Publié le par Andréanne Marquis

 

 

Je n'ai pas réussi à choisir un titre (ou une carrière)

 

Tous mes amis vous le diront, je suis la pire pour prendre des décisions.

 

Peu importe le sujet, tout ce que je sais c'est que je ne sais rien. Comme Socrate. Le restaurant où je veux manger, mes projets pour la fin de semaine, la chemise que j'ai envie de porter (la blanche avec les picots noirs ou la noire avec les picots blancs???) : je n'en sais rien. Nothing. Nada. Niet.

 

Le questionnement existentiel par excellence? Le choix de carrière. On doit tous y réfléchir, à un moment ou un autre. Pour certains, le débat est clos dès l'âge de 8 ans et demi. Pour d'autres, c'est plus compliqué. L'indécision étant possiblement mon trait de personnalité le plus dominant (j'en suis pas certaine), je fais partie de la deuxième catégorie.

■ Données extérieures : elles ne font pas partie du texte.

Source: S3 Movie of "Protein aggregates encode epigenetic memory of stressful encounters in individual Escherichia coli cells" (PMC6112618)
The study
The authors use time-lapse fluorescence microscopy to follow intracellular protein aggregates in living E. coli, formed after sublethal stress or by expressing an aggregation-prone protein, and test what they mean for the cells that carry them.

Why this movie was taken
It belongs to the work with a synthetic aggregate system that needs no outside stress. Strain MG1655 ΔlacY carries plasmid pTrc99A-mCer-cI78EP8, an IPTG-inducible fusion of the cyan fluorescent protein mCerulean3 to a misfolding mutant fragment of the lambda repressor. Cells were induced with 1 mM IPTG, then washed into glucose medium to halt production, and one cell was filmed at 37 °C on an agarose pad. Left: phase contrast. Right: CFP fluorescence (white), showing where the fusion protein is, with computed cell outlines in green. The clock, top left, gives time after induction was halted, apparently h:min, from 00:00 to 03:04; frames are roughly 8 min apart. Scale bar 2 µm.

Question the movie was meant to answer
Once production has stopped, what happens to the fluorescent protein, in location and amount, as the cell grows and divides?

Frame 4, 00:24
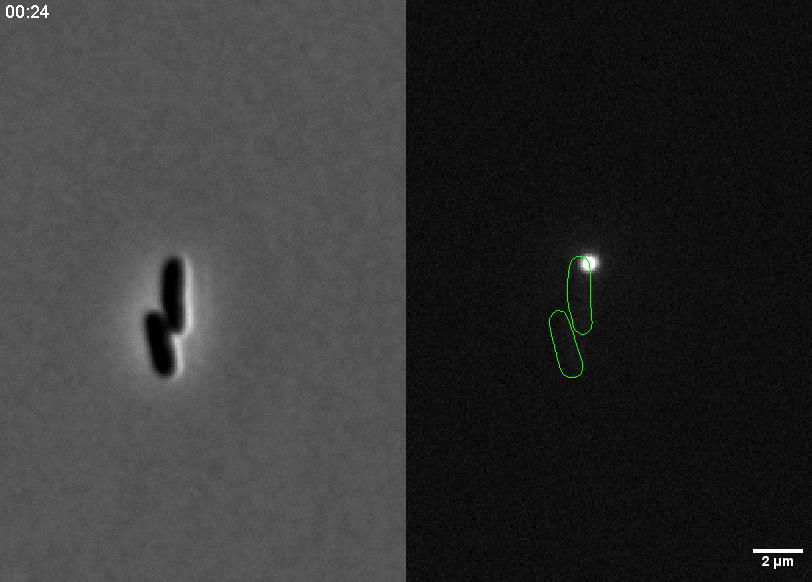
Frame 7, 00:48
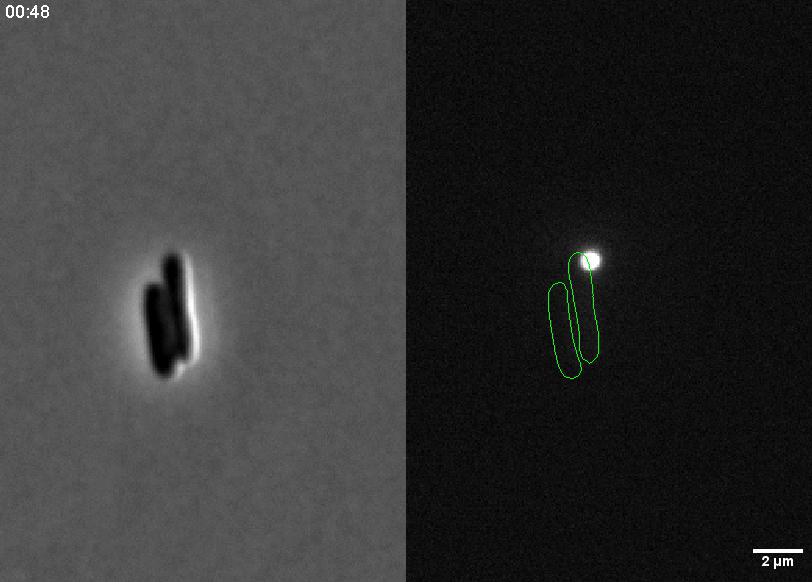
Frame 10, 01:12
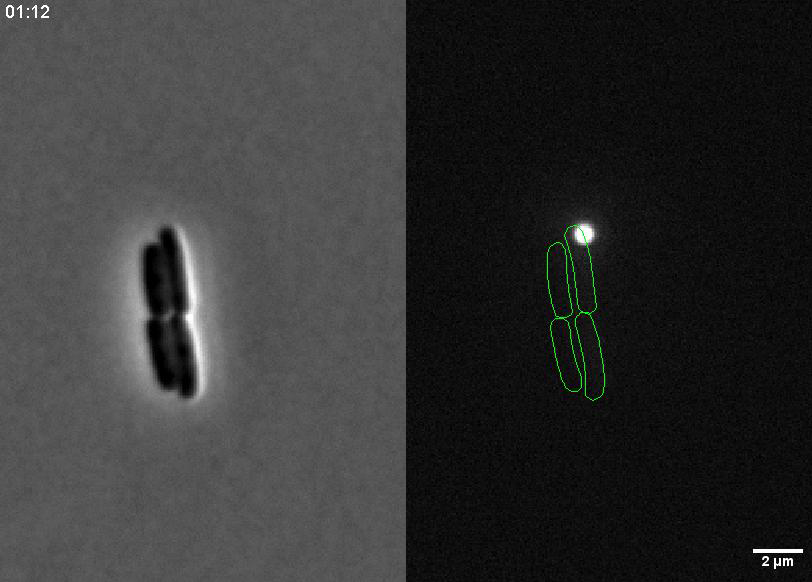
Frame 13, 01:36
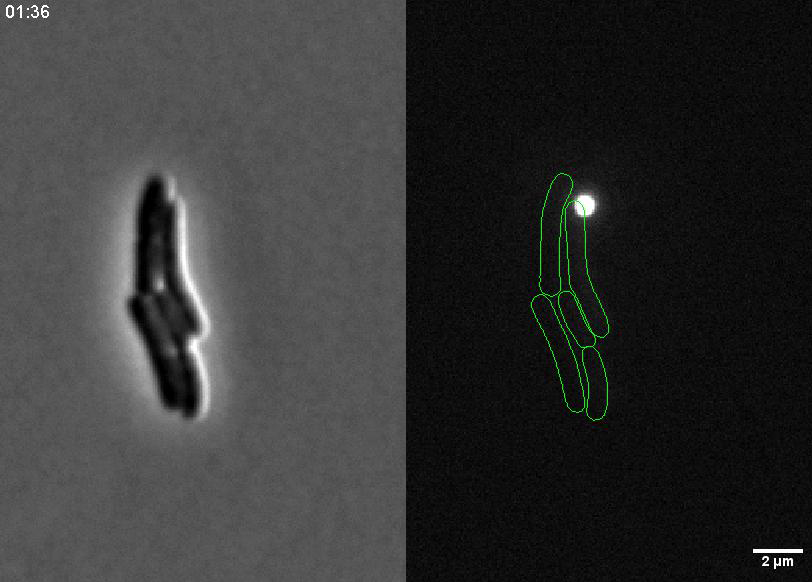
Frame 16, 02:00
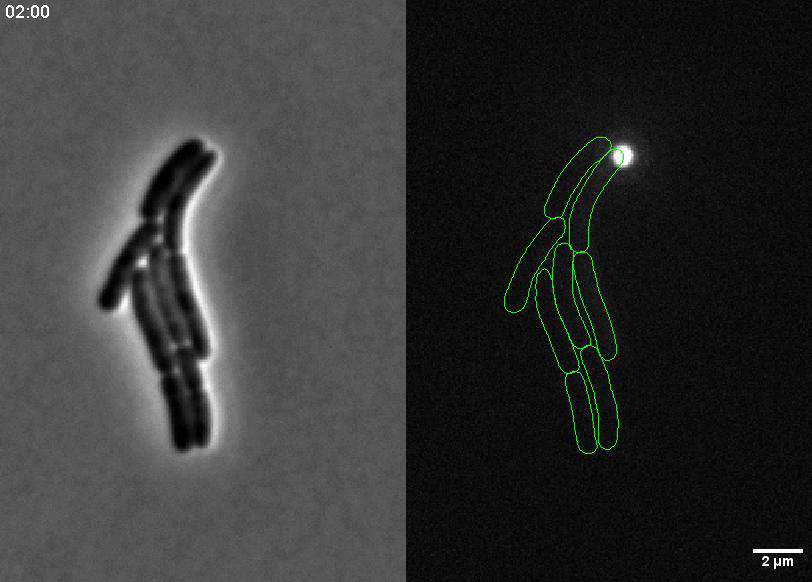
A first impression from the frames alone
The aggregate brightens after induction stops, while the sister half of the same mother cell never lights up. Seen: the unsaturated halo of the focus rises to about 2.4 times its starting level by 00:48 and about 3 times by 02:00. The sister from the first division stays at background and forms no focus. Known: the two halves of a dividing cell normally receive similar plasmid, mRNA and freely diffusing immature protein. Inference: the sister is a built-in control. General leftover synthesis, or maturation of a shared soluble pool, should have shown some signal there too. The added fluorescence more likely comes from material already in the carrier half, such as dark fusion maturing, refolding or being dequenched inside the aggregate. A less expected alternative is that both cells still make some fusion, but aggregate-free cells degrade it while the aggregate captures and protects it. The core is saturated on display, so the size of the rise is uncertain.

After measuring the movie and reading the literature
Protein clump brightens after its production stops
In one filmed E. coli lineage, after cells were washed to stop them making a glowing clumping protein, the existing clump still became about three times brighter within an hour while the clump-free sister cell gained almost nothing; slow lighting-up of protein already in the clump is the likeliest but untested cause.

No test of mechanism was possible: there is no translation block, no unsaturated data and one quantified pair (1 of 1). What follows separates what is seen from what is inferred.

Seen. In unsaturated rings around the polar focus, the glare rises smoothly 2.8-fold in 48 min and stands about 3.2-fold above its start at 02:00, with a half-time near half an hour. Background falls and noise is constant meanwhile, so neither lamp nor display stretch causes it. Frames 1-7 keep nearly one halo shape, which argues against defocus. From frame 9 the values jitter by 10-15% and the outer halo widens, so only the first hour is secure. The core is saturated; the clipped sum alone gains 60,000 grey units.

The sister is not strictly at background. Its excess goes from 3,500 to 5,100 units over frames 3-6 and back to 3,300, a change that glare from its neighbour could cause. It shows no focus above about 2,000 units. So it gains at most about 3% of what the carrier gains. The founder was already deeply constricted at time zero, and its cytosol held only about 5,000 units, so capture of a bright soluble pool cannot supply the rise.

Inferred. The first reader's view that the light comes from material already in the carrier half is the best fit, at about 55%, most simply through slow chromophore maturation. Cyan proteins mature slowly in vivo, at least in yeast. The soluble WT control in Fig 6F also seems to gain total signal by 50 min (by eye), so no special aggregate process is required.

Several results count against this. A constant 90-min induction with the measured half-time predicts only about 1.7-fold. Aggregates of the mCherry version in Fig 9B do not visibly brighten between 0 and 80 min, although mCherry is slow too. Fig 6F dims by 78 min and its timing looks inconsistent with its cell numbers. No mCerulean3 rate for E. coli could be read. Leftover synthesis with degradation in, or absence from, the sister therefore keeps about 25%, and refolding or dequenching about 12%.

The source paper partly shows it: Fig 6B colours the carrier line brighter over generations and Fig 6E shows a larger focus at 50 min, but the passages read discuss only inheritance and disaggregation. The other two movies cannot test it, since IbpA is still being made there.

The nearest opened paper is PMC8938947; what remains is one instance in a bacterial aggregate. Its use is as a caution: in this lineage, fluorescence in the first hour after washout is not a fixed measure of aggregated protein. Chloramphenicol at washout would separate maturation from synthesis.

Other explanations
1. Leftover synthesis after washout, with protein captured in the carrier and degraded or not made in the sister: about 25%. For: maturation alone falls short of x3; Fig 6F would also fit. Against: no sister focus and at most about 3% gain, so nearly all would have to be degraded or never made; washing into glucose is stated to impede production, but no synthesis control was seen. Unequal expression between the two already constricted halves is not excluded.
2. Refolding or dequenching inside the aggregate as the main cause: about 12%. For: the gain is in the aggregate and maturation alone falls short. Against: soluble WT seems to gain as well; nothing measured bears on quenching; mCherry-EP8 shows no visible gain.
3. Focus or optical change: about 7%. For: saturated core, later jitter and halo widening. Against: frames 1-7 scale with nearly one shape.
4. Capture of a soluble fluorescent pool: about 1%. The pool at 00:00 is about 2.8 grey/px over 1,820 px, about 5k, against at least 60k.

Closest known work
Nearest opened: PMC8938947 (passages), in vivo maturation in yeast; cyan proteins mature slowly and an immature fraction persists in dividing cells. Same mechanism; differs: yeast, soluble protein, Cerulean not mCerulean3. What is left as new: the gain seen in a polar E. coli aggregate with a non-gaining sister, n = 1.
PMC6112618 (opened): same strain; effect visible in Fig 6B/6E, not discussed.
PMC3066204 (passages, 37): mCerulean3 maturation similar to mTurquoise; value not read.
PMC13051905 (passages, 29): dark immature fraction of fusions; not cell aggregates.
PMC2893105 (passages, 31): inclusion-body protein can be refunctionalised; no fluorescence gain in passages.
PMC4049505 (passages, 38): fluorescent GFP-variant inclusion bodies; no post-arrest course in passages.
PMC10536567 (passages, 32): cI78EP8 aggregates in B. subtilis; no such rise in passages.
PMC12802146 (passages, 33): mother-cell fluorescence rises from aggregates under constant conditions.
PMC5765880 (Balleza 2018): could not be opened (36).

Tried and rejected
Lamp or contrast drift: background falls while the halo rises. Absolute flux from a clipped Gaussian fit: unstable once the core saturates (34k to 188k, failing at frame 18), so halo scaling is used. Sister signal after frame 8: cells touch and glare correction is asymmetric; values there scatter and some clean cells read 3-9 grey over background, so they neither support nor refute. S1/S2 as repeats: IbpA still produced; their summed light also rises, which shows that such a rise alone is not evidence of maturation. Figure panels: by eye only, no pixel access.

Pour la poursuite de mes études au niveau universitaire, j'ai fait des demandes d'admission dans dix programmes différents. 10. Disons que ça a coûté assez cher de frais administratifs. 

Le pire, c'est qu'il ne s'agissait pas de plans A, B, C, D en ordre décroissant de priorité jusqu'à J, au cas où les premiers ne marcheraient pas. Non, c'était juste des plans tout court. Des plans aléatoires et désordonnés, un peu comme les questions dans ma tête au moment de faire mon choix.

Pour être honnête, je cherche encore. Pour être honnête, j'angoisse un peu.

 

Je connais par cœur les formations offertes, les professions connexes et les perspectives d'emplois dans les domaines qui m'intéressent. J'ai comparé les listes de cours, j'ai consulté les taux de placement et j'ai participé aux journées portes ouvertes de l'université deux fois plutôt qu'une. Après tout, c'est une décision importante à prendre et je ne voudrais pas me tromper quant à mon Avenir avec un grand A.

Dans l'état actuel des choses, l'âge d'admissibilité à la pension de retraite sera de 67 ans au Canada à partir de 2029. Supposons que j'entre sur le marché du travail immédiatement après la fin de mon bac (#dreambig). J'aurai alors 23 ans ; je devrai travailler pendant 44 ans.

Quatre décennies que je dois commencer à planifier tout de suite, maintenant, alors que j'en ai tout juste deux au compteur et que mes principales expériences en tant qu'être humain jusqu'à présent consistent à… à quoi en fait? Avoir de beaux bulletins? De beaux souliers? Faire rire les gens sur Internet parfois? Rien de très utile lorsqu'il s'agit de tracer mon itinéraire professionnel avec un sens de l'orientation inexistant.

Bien sûr, je sais que rien n'est définitif. Il n'est jamais trop tard pour changer d'idée. Il y a des journalistes qui deviennent avocats, des musiciens qui deviennent ingénieurs et des gynécologues-oncologues qui font partie d'un groupe rock (même pas une blague).

« Il y a autant de parcours que de personnes », que les gens disent. C'est vrai. Le problème est qu'il faut commencer quelque part et je n'ai toujours pas choisi quelle chemise j'ai envie de porter.